The new HHS head also discussed more broadly his mission after taking over the department’s helm, the mess created by the Biden administration, his job’s challenges, and recent developments thanks to DOGE.
“HHS is a $1.9 trillion agency. It’s the biggest agency in the government. And during the Biden administration, President Biden increased its budget by 38% and increased the workforce by 17%.”
“And by every metric by which we measure public health, health accelerated its decline.”
“When I came to HHS, what I found was a sprawling bureaucracy,” with functional duplication of departments, rampant redundancy and overstaffing, with various sub-agencies often acting in a territorial, self-protecting manner rather than a synergistic one.

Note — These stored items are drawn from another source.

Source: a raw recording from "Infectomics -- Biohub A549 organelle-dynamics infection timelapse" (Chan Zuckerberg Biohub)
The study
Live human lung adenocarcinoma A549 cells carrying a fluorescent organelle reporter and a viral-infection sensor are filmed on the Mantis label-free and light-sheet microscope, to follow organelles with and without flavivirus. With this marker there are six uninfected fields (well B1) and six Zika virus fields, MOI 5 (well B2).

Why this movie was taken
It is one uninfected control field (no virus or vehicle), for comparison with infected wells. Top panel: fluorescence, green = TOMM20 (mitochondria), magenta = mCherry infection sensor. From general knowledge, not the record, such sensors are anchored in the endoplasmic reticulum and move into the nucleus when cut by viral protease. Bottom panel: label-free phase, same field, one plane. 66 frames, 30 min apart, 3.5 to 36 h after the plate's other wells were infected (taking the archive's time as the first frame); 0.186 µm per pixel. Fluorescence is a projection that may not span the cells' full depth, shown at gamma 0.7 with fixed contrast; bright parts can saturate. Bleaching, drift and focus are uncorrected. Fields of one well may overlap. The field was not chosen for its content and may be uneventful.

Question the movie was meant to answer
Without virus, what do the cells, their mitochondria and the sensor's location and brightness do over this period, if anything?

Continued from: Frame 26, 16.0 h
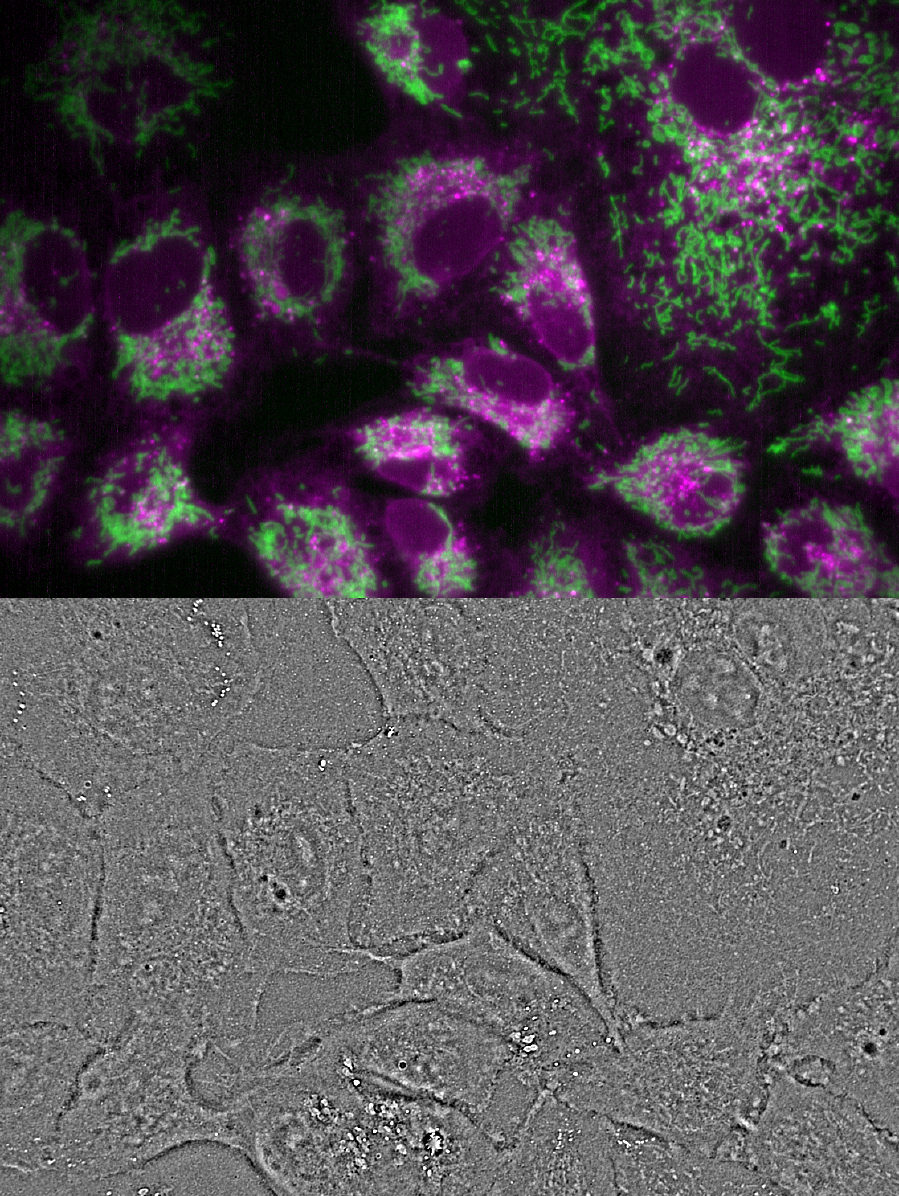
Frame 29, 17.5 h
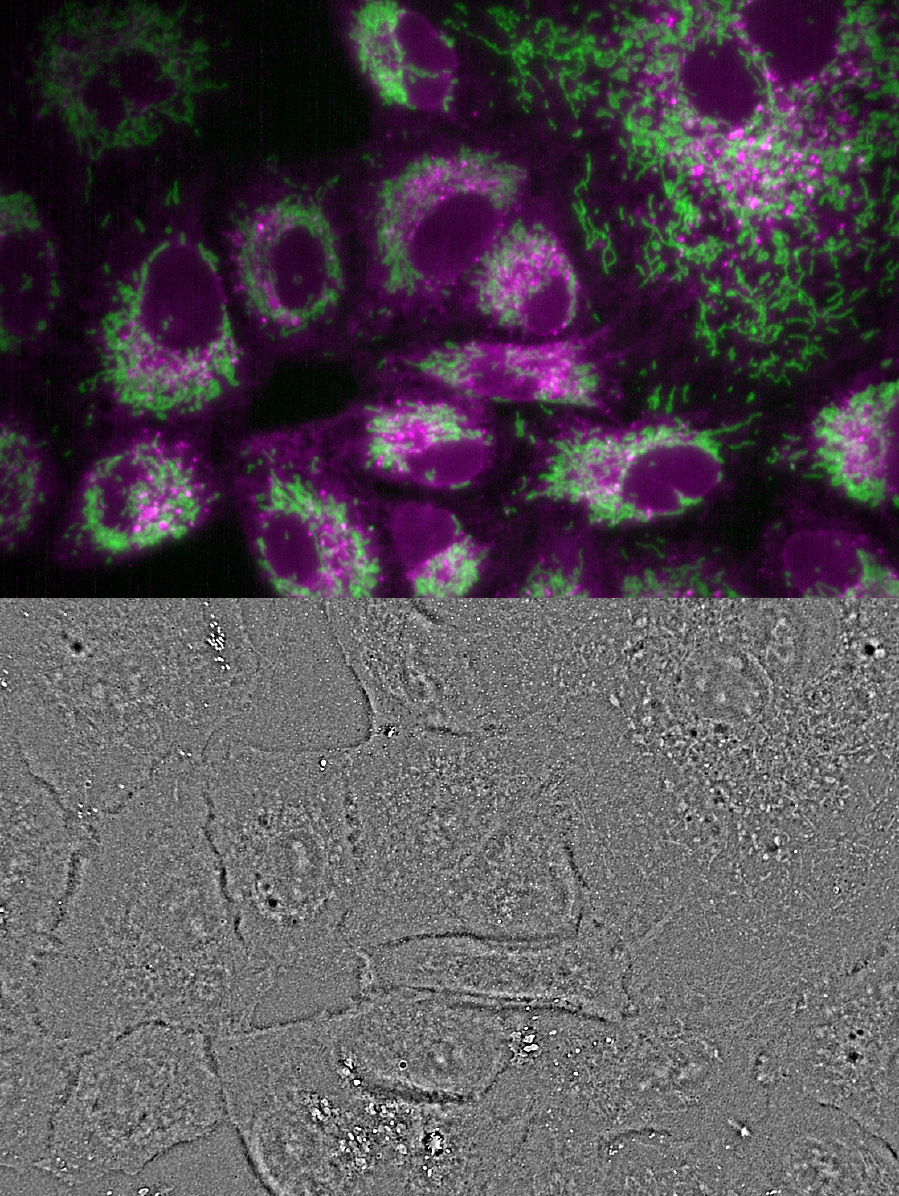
The culture turns from division to rebuilding: no new mitosis is seen, and the fifth division's daughters re-form interphase layouts. By 16.5 h each shows a clearer, evenly sensor-positive nucleus. Their mitochondria shift to the outer sides, so the recent-sister layout sharpens, probably through microtubule transport. The left daughter's nucleus enlarges, but by 17.0 h a notch indents it and persists at 17.5 h with mitochondria inside. The cell is well spread, so squeezing seems less likely here than an uneven post-mitotic envelope or cytoskeletal indentation.

The first division's daughters remodel as a pair: the upper one loses its long tapered end between 16.5 and 17.0 h and becomes compact, while the lower one stretches into a narrow band between neighbours, its organelles now overlying its nucleus. This probably reflects shifting adhesion and tension in a tightening sheet. Nearby gaps narrow as cells spread.

The binucleate cell's outer mitochondria continue to rearrange but remain tubular, without lasting fragmentation.

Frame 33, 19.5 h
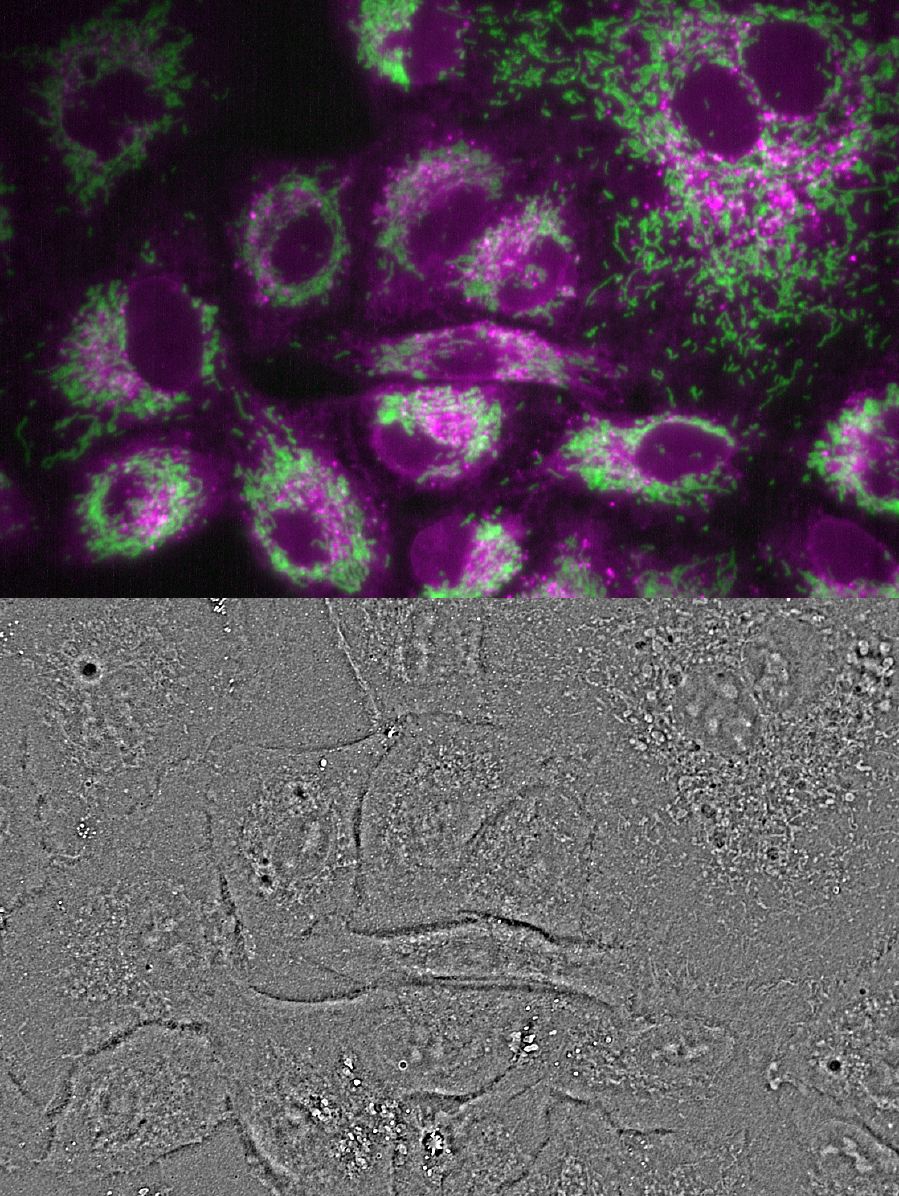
The daughters continue remodelling without a new mitosis. In the fifth division's left daughter, the mitochondria-filled nuclear notch persists through 18.5 h, then gives way to a smooth oval by 19.5 h. A reversible indentation by organelles or cytoskeleton therefore now fits better than the lasting envelope irregularity suggested earlier.

The first division's lower daughter extends a tapering end into the enclosed pocket, with its mitochondria along the same axis, probably on aligned microtubules. Its upper sister gains a cluster of mitochondria and puncta within its nuclear outline, either overlying the nucleus or lodged in a fold. In the fourth division's upper daughter, the nucleus swings to the opposite side of a tightening puncta cluster, perhaps vesicles around the centrosome.

One of the second division's daughters, at the lower left, grows a scalloped margin of small blebs or ruffles from 18.0 to 19.0 h and loses it by 19.5 h, probably a short bout of cortical contraction.

The binucleate cell's outer strands shorten and partly withdraw. Sensor signal brightens by about 15% across the field between 18.0 and 18.5 h, but cell-free background rises too, so this is an imaging change rather than reporter release.

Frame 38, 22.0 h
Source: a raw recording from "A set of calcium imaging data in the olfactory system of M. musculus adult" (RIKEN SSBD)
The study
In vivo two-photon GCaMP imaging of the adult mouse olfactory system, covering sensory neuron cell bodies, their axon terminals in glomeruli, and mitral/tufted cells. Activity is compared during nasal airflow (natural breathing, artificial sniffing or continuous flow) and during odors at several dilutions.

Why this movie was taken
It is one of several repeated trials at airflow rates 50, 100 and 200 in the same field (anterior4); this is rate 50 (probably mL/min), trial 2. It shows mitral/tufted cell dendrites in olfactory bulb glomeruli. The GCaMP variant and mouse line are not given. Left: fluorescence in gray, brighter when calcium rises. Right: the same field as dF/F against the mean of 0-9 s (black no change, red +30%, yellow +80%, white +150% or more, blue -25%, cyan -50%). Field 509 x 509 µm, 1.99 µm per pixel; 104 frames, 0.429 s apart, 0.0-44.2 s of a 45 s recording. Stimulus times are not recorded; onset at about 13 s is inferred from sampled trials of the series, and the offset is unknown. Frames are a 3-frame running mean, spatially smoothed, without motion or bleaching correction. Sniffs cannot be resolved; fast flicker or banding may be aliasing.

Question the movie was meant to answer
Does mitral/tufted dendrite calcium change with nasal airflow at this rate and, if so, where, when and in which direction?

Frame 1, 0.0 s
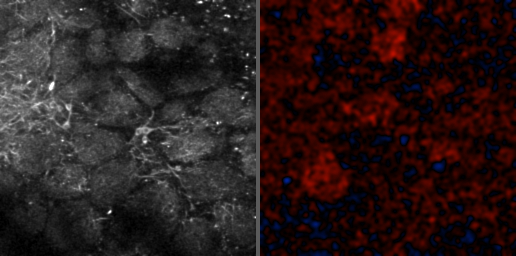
Mitral and tufted cells, the output neurons of the olfactory bulb, send dendritic tufts into glomeruli, where axons of sensory neurons sharing one odorant receptor release glutamate onto them. Here the tufts' GCaMP-filled branches pack into rounded territories, most roughly 50 to 100 µm across, separated by darker seams probably occupied by juxtaglomerular cell bodies, glia and vessels. A few thick, strongly labelled processes branch between glomeruli, and their brightness may reflect indicator content as much as calcium.

In other work, about half of main-epithelium sensory neurons respond to mechanical stimulation as well as to odor (PMC4179545), so air alone can drive glomeruli, while periglomerular and short-axon cells can inhibit the tufts (PMC6565375). The trial asks whether weak airflow raises or lowers dendritic calcium, and whether each glomerulus responds alike.

The system is now in its baseline period, before the inferred onset. Calcium is not uniform: several whole glomeruli, including one in the upper field, one near the center and one toward the lower left, sit modestly above their own 0-9 s mean, by about 8-13%. Their glomerular outlines suggest spontaneous or breathing-coupled input shared by a tuft population. Repeat trials of this field also start slightly bright across the whole field, so the weak, diffuse elevation is probably an effect of scan start or early bleaching.

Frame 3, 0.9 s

“Perverse incentives” sometimes drive employee’s work,” he noted.
Despite his short tenure at HHS, with the help of DOGE, Kennedy has already released 20,000 “bureaucrats” from the department’s ranks.
“We’re going from 82,000 personnel to 62,000,” said Kennedy, carefully pointing out, “We’re keeping the scientists and frontline providers.”
Kennedy said that it has been really hard to fight against the problems at HHS and NIH over the last 40 years from “the outside.”
But “now I’m on the inside,” he declared. “This is the purpose of my life. It’s what I’m going to do over the next four years.”
He concluded:
President Trump promised to return the American dream to Americans.
A healthy person has a thousand dreams. A sick person only has one.